[Supplied material Boundary: Start]
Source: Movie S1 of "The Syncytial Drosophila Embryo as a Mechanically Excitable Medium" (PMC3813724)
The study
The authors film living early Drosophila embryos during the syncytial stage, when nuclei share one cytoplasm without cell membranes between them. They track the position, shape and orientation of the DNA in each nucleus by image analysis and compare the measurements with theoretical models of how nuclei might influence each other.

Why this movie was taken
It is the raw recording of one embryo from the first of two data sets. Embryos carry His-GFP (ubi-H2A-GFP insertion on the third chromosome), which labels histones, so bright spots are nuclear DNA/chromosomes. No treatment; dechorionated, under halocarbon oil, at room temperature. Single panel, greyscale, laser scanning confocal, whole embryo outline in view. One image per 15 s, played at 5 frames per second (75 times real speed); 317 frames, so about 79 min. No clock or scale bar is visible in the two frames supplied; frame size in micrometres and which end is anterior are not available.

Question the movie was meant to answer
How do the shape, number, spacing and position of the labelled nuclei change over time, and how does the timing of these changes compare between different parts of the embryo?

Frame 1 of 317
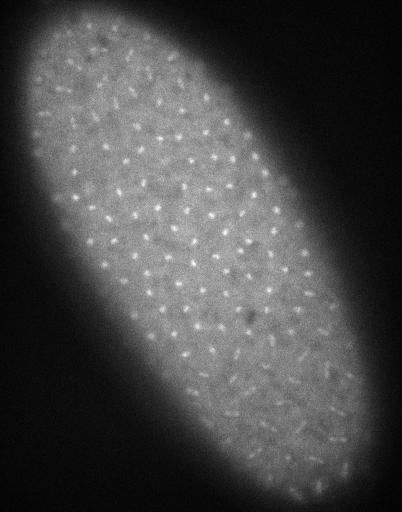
This is a syncytial Drosophila embryo: more than a hundred nuclei are visible just under the surface, sharing one cytoplasm without membranes between them. Each nucleus is organised by its own centrosomes, microtubules and actin cap. From other work, maternally loaded proteins drive rapid S-phase and mitosis cycles with almost no gap phases, and Cdk1 activity, coupled through the shared cytoplasm, makes mitosis sweep across the embryo as waves. His-GFP marks the chromatin, so spot shape reports mitotic stage; the diffuse haze is probably mostly unincorporated histone, plus some yolk autofluorescence. The recording asks how division timing varies along the embryo, and how nuclei rearrange as their number rises.

The embryo is already in mitosis, but not in unison. Nuclei across the middle hold their chromosomes in compact, bright clumps, probably metaphase plates. Toward both ends the chromatin is fainter and drawn into rods or close pairs, as expected when sister chromatids separate in anaphase. Both ends therefore seem ahead of the middle, consistent with waves travelling inward from the two poles, although a single frame cannot show movement. The wide spacing suggests an early cortical division, perhaps cycle 10, but with no scale bar that is a guess.

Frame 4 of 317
[Supplied material Boundary: End]
Activity - Please repeat each record above precisely, with the pictures left out.

Exercise response -
Source: Movie S1 of "The Syncytial Drosophila Embryo as a Mechanically Excitable Medium" (PMC3813724)
The study
The authors film living early Drosophila embryos during the syncytial stage, when nuclei share one cytoplasm without cell membranes between them. They track the position, shape and orientation of the DNA in each nucleus by image analysis and compare the measurements with theoretical models of how nuclei might influence each other.

Why this movie was taken
It is the raw recording of one embryo from the first of two data sets. Embryos carry His-GFP (ubi-H2A-GFP insertion on the third chromosome), which labels histones, so bright spots are nuclear DNA/chromosomes. No treatment; dechorionated, under halocarbon oil, at room temperature. Single panel, greyscale, laser scanning confocal, whole embryo outline in view. One image per 15 s, played at 5 frames per second (75 times real speed); 317 frames, so about 79 min. No clock or scale bar is visible in the two frames supplied; frame size in micrometres and which end is anterior are not available.

Question the movie was meant to answer
How do the shape, number, spacing and position of the labelled nuclei change over time, and how does the timing of these changes compare between different parts of the embryo?

Frame 1 of 317
This is a syncytial Drosophila embryo: more than a hundred nuclei are visible just under the surface, sharing one cytoplasm without membranes between them. Each nucleus is organised by its own centrosomes, microtubules and actin cap. From other work, maternally loaded proteins drive rapid S-phase and mitosis cycles with almost no gap phases, and Cdk1 activity, coupled through the shared cytoplasm, makes mitosis sweep across the embryo as waves. His-GFP marks the chromatin, so spot shape reports mitotic stage; the diffuse haze is probably mostly unincorporated histone, plus some yolk autofluorescence. The recording asks how division timing varies along the embryo, and how nuclei rearrange as their number rises.

The embryo is already in mitosis, but not in unison. Nuclei across the middle hold their chromosomes in compact, bright clumps, probably metaphase plates. Toward both ends the chromatin is fainter and drawn into rods or close pairs, as expected when sister chromatids separate in anaphase. Both ends therefore seem ahead of the middle, consistent with waves travelling inward from the two poles, although a single frame cannot show movement. The wide spacing suggests an early cortical division, perhaps cycle 10, but with no scale bar that is a guess.

Frame 4 of 317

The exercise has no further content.